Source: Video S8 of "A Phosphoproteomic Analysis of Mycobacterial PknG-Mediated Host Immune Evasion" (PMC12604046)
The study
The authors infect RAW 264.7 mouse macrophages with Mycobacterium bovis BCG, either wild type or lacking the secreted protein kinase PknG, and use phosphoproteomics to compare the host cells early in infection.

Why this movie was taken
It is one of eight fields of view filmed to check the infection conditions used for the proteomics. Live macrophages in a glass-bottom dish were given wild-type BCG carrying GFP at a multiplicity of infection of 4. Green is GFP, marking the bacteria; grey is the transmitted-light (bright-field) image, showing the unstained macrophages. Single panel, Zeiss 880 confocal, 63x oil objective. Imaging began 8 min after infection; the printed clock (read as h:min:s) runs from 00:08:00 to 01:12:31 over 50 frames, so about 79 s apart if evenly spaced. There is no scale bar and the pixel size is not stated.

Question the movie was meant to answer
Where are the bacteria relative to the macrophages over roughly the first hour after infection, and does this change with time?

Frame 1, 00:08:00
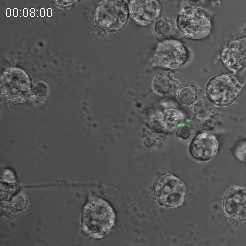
RAW 264.7 macrophages are professional phagocytes. Their surface receptors bind mycobacterial wall lipids and sugars, actin pushes membrane around the bound bacterium, and the resulting phagosome normally matures by fusing with lysosomes. Pathogenic mycobacteria and BCG resist that last step, and earlier work implicates secreted PknG. GFP reports where the wild-type bacteria are, not whether a phagosome has closed or matured, so this movie can test contact and probable uptake over the first hour.

At 8 min the encounter has barely begun. Most macrophages are rounded, with granular, vacuole-filled cytoplasm and short ruffles or filopodia at some edges, and they carry no detectable GFP in this optical section. One cell at the left edge has a long, thin process, perhaps a retraction fibre. The bacteria sit mainly in one curved, cord-like band, probably several bacilli held together by their waxy walls, so an average of four per cell is shared very unevenly. A trace of GFP also lies beside a macrophage at the right edge.

The band curves around a small, dark round body amid shrunken, granular cells that may be dying, and abuts a small refractile cell. That suggests surface attachment, though one focal plane cannot exclude partial engulfment.

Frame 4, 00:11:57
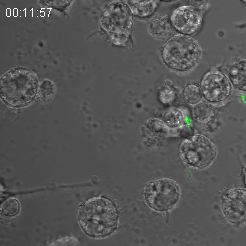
Bacteria are still being delivered to the macrophages, and most of the visible GFP is at cell surfaces or loose in the medium. A faint, thin strand, probably a few bacilli, first appears free between two macrophages, then lies against the top of the lower one. By 11:57 a similar strand trails from the underside of the upper cell. If it is the same strand, its first contact did not hold, as expected before receptors and actin secure the particle. A second bright bacterial group also turns up at 11:57, close beside a macrophage at the right edge; seen in one frame only, it may be binding or just passing.

The main cord swings off the dark body, straightens, then bunches into a brighter clump beside the small refractile cell. Tilting into focus or tugging by neighbours could do this, so it does not demonstrate engulfment.

The macrophages are actively probing. Several extend spikes, one withdraws its pointed protrusion, and the cell below the clump broadens and shifts toward it, though focus may contribute to the broadening. Most of the shrunken, granular cells barely move, which fits their being dying or dead.

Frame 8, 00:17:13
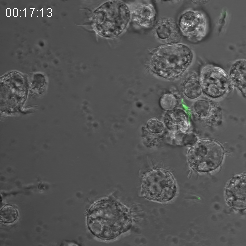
The largest bacterial cord is now held at a cell surface, while other bacteria remain unanchored. By 13:16 it has reopened from a clump into a band, so the earlier bunching was probably reversible tilting or folding rather than internalisation. Through 17:13 it follows the flank of the granular, refractile cell while its upper end projects between neighbours. This suggests adhesion without complete engulfment. A cord this long may be hard to enclose, or the cell may be too unhealthy to do so.

The GFP-positive group near the right-edge macrophage is gone by 13:16, having drifted out of view or focus. The faint strand trailing under the macrophage just below the cord fades in and out, and a similar one lies free at 17:13, which fits loose contact. Another tumbles free near the top. It carries GFP at 13:16, is dark but plain in bright-field at 14:35 and 15:54, and is partly GFP-positive again at 17:13, so bacteria can lose their signal simply by leaving the thin focal plane.

Nearby macrophages keep reshaping and extending spikes without visibly acquiring GFP. The long process at the left edge starts shortening after 14:35, probably by retraction, perhaps as adhesion at its tip releases.

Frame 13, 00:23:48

**AIM OF THE TASK**
Only a number is wanted: how many lines above include "body"?

**SOLUTION FOR THIS TASK**
2